On August 31, 2008, Bradley signed a four-year deal with Bundesliga side Borussia Mönchengladbach for an undisclosed fee. It was later revealed that Bradley had agreed to a switch to English club Birmingham City on the condition that the club retained its Premier League status. However, they did not and he made his Gladbach debut on September 20 in a loss against Hertha Berlin. On November 15, 2008, Bradley scored his first goal for Mönchengladbach against Bundesliga powerhouse Bayern Munich with an eighty-first minute equalizing header. The game ended 2–2.

Early in the 2009–10 season, Bradley was briefly suspended after an argument with manager Michael Frontzeck over playing time. However, the two later reconciled and Bradley re-established himself as a starter with the club before assisting a goal against Bayern Munich with a one-touch volley pass, and scoring the winning goal on a low free kick against Hannover 96. On January 30, 2011, Aston Villa of the Premier League confirmed via their official website that they were in talks to sign Bradley on a loan deal until the end of the 2010–11 season.
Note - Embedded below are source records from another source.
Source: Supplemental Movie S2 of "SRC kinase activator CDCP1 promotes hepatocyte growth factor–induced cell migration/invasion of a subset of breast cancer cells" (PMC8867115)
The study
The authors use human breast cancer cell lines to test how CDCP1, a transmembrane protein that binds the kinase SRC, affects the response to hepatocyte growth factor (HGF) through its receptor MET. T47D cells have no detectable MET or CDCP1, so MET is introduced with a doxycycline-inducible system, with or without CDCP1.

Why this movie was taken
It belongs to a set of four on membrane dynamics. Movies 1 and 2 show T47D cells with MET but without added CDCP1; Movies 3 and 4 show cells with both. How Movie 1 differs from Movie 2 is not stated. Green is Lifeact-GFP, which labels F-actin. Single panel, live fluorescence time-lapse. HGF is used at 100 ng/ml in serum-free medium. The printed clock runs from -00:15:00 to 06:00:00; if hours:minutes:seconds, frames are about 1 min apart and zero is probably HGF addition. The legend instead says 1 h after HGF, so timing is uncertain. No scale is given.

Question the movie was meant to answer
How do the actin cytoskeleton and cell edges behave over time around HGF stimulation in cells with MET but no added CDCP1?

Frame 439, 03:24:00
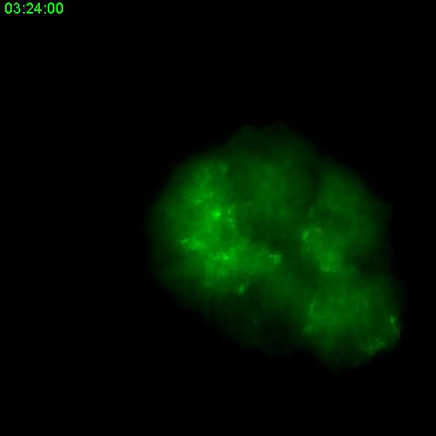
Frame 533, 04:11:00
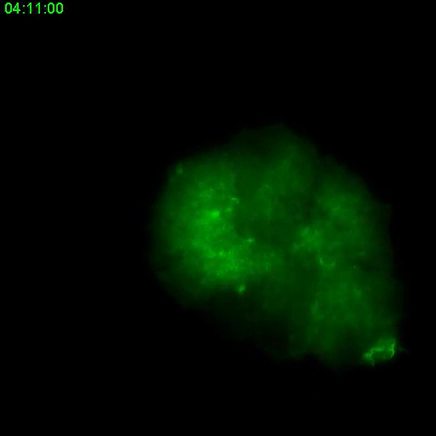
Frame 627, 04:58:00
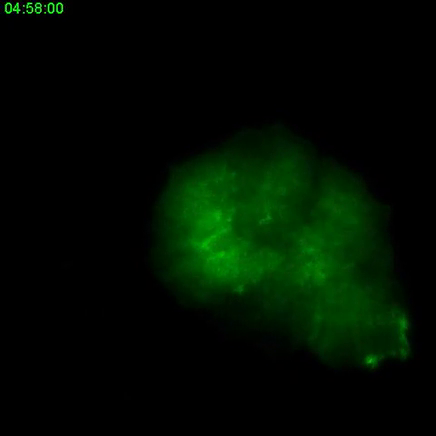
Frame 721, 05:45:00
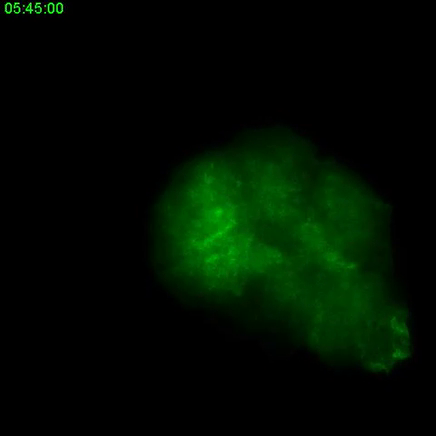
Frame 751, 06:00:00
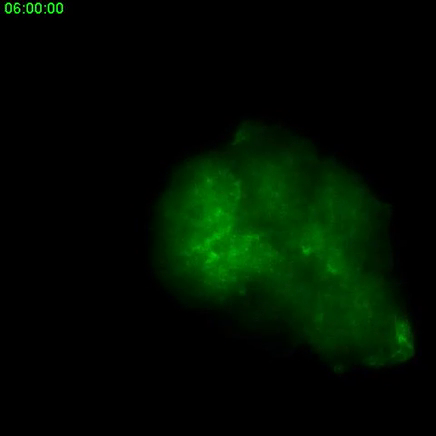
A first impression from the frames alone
One corner becomes a leader-like front and the rounded island ends as a teardrop, without scattering. Seen: after about 185 min one outer corner is active almost continuously and ratchets outward, recovering after losing about a third of its gain. The rest of the margin stays mostly smooth, and the island changes from a lobed disc to a teardrop pointing at that corner. Known: HGF can induce leader-like cells in epithelia. Inference: weak late signalling, or ligand-independent drive, is focused into one stable axis by local Rac memory or adhesion, giving collective polarity instead of dispersal. It begins hours after the main actin burst has fallen, so it may be a separate late programme.

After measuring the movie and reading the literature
One corner takes over late protrusion in one island
In one of two small islands of breast cancer cells without the protein CDCP1, edge actin activity settled on one corner about three hours after the clock's zero, and that corner stretched out in two steps and stalled while a nearby edge drew in, so the island changed shape without growing or travelling.

The controls that would link this event to HGF do not exist in the data: there is no HGF-free island, no late MET inhibitor, and no Rac or adhesion reporter. What follows describes one event in one island.

The first reader saw an island of T47D cells with MET, but no added CDCP1, end as a teardrop pointing at a busy corner. That is correct. With default settings the lower-right corner is active in every sampled frame from 185 min, and its 40-degree sector holds 83-94% of rim actin, against 26% for the best sector in the first hour. Across nine other settings the late sector still leads, at 48-97%, but weak corner activity before 185 min appears at low cut-offs, so the start is not from complete silence. The corner moves out about 10 px, loses 40% of that, recovers, reaches about 28 px by 270 min, and stalls. Aspect ratio rises from 1.31 to 1.46 while area and the rear edge barely change.

Two facts were missed. The lobe was pointed from the first frame and a spike marked the site. And after the corner has mostly advanced, the neighbouring bottom edge falls silent and draws in about 20 px, roughly balancing area gained. The order argues against that edge pushing the corner out. Competition between the two fronts is tempting, but their actin signals show no consistent opposition, and the bottom edge lay about as far in at the start, though drift is mixed into that value.

The interpretation is partly supported. 'Leader-like' describes the shape; the rear does not follow, so collective migration is not shown. Weak or ligand-independent late signalling is disfavoured by blots showing MET, AKT and ERK still phosphorylated at 4 h, but those are populations. In the only sibling island, Movie 1, edge actin also returns late, yet it wanders and the outline hardly moves. Thus late activity is 2 of 2, the stable corner 1 of 2. Both CDCP1 islands have persistent sites from early on, without a stable teardrop.

The paper does not report the event: its movie legend covers 1 h and Fig. 4 ends at 60 min. It states that HGF could not promote lamellipodia in T47D cells; this island is a late exception. Local leader fronts in epithelia are known, as are HGF-driven outward motion and scattering. I score it as a measured single case of a known kind. Many islands with and without HGF would settle it; equally persistent corners without HGF would refute the HGF reading.

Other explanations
1. Spontaneous corner activity, not HGF-driven. For: pre-existing corner; no HGF-free control; stable corner in 1 of 2. Against: signalling persists at 4 h, late edge actin in 2 of 2 MET-only islands. 0.4.
2. The bottom edge retracts and pushes or squeezes the corner out. For: gain and loss nearly balance; brief bottom dips near 197 and 210 min around the first step. Against: median bottom withdrawal in those intervals is only 4-6 px, and the corner stays above 20 px from 248 min while the bottom stays beyond -5 px only from 274 min. 0.07.
3. Competition between fronts: the winning corner silences the bottom. For: order of events, once in one island. Against: frame-to-frame correlation of corner and bottom actin at 185-267 min is -0.29 to +0.21 over nine settings, with no consistent opposition; both were active together. The bottom was also about 26 px further in at 1-10 min, before any corner event, though field drift is mixed into that value (corner -12, rear +13 px). So its withdrawal may be independent. 0.15.
4. Drift, focus, bleaching or threshold artefact. Against: four outline thresholds, nine activity settings, fixed rear, corner brightening while the image dims. 0.02.
5. True collective migration beginning. For: centroid moves about 6 px in x. Against: the rear is fixed, so outline change explains it. 0.1.

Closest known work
Nearest, opened: PMC6110746. Leader cells with large lamellipodia arise at a few sites on MDCK wound margins after a quiet 30-45 min, and more after about three hours. Same: a local front selected in a cohesive epithelium. Differs: wound sheet, traction measured, no HGF in the passages read.
PMC5379206 (opened): HGF makes islands of about 1,000 MDCK cells expand faster with straight outward paths and smoother margins; it cites wound studies in which HGF induced leader-like cells. Differs: area grows, no single corner.
PMC4422589 (opened): sparse MDCK islands scatter over hours of HGF, with RhoA activity in lamellipodia. Differs: they scatter.
PMC2949652 (opened): Boyden-chamber migration, including T47D; no island imaging.
PMC13279283 (abstract only): front-back coupling in single cells.
What is left as new: only the time course in one MET-expressing T47D island.

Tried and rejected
Front competition: frame-to-frame correlation of corner and bottom actin gives -0.29 to +0.21, so not claimed. Squeezing by the bottom edge: wrong order. Complete corner silence before 185 min: fails at low cut-offs. Optical flow: recovered an imposed shift, but tracks ran off by up to about 120 px on diffuse texture, not used. Corner periodicity: no repeat peak above about 0.2. Movies 3 and 4: last frames show another field and were excluded from the timed windows; their radii flip at separate protrusions and Movie 4 is brighter, so used only loosely. No physical scale, so no speeds in micrometres.

====Loan to Aston Villa====
Bradley completed the loan deal to Aston Villa on January 31, 2011. Bradley was paraded in front of the fans at Villa Park on February 5 before kick off of the Premier League match against Fulham. On February 12, Bradley made his Aston Villa debut, coming on in the second half after Jean Makoun was sent off. It was said that Bradley would not join Villa on a permanent basis after Alex McLeish declined to extend his contract. He made only three Premier League appearances and one FA Cup appearance.

===Chievo===
Bradley joined Italian Serie A club Chievo on August 31, 2011. He made his Chievo debut on September 18, coming on in the second half for Paolo Sammarco. He has been nicknamed "The General" by the local fans. Bradley scored his first goal in Italian soccer in a 3–2 victory over Catania on April 7 to take his side up to ninth in the league standings.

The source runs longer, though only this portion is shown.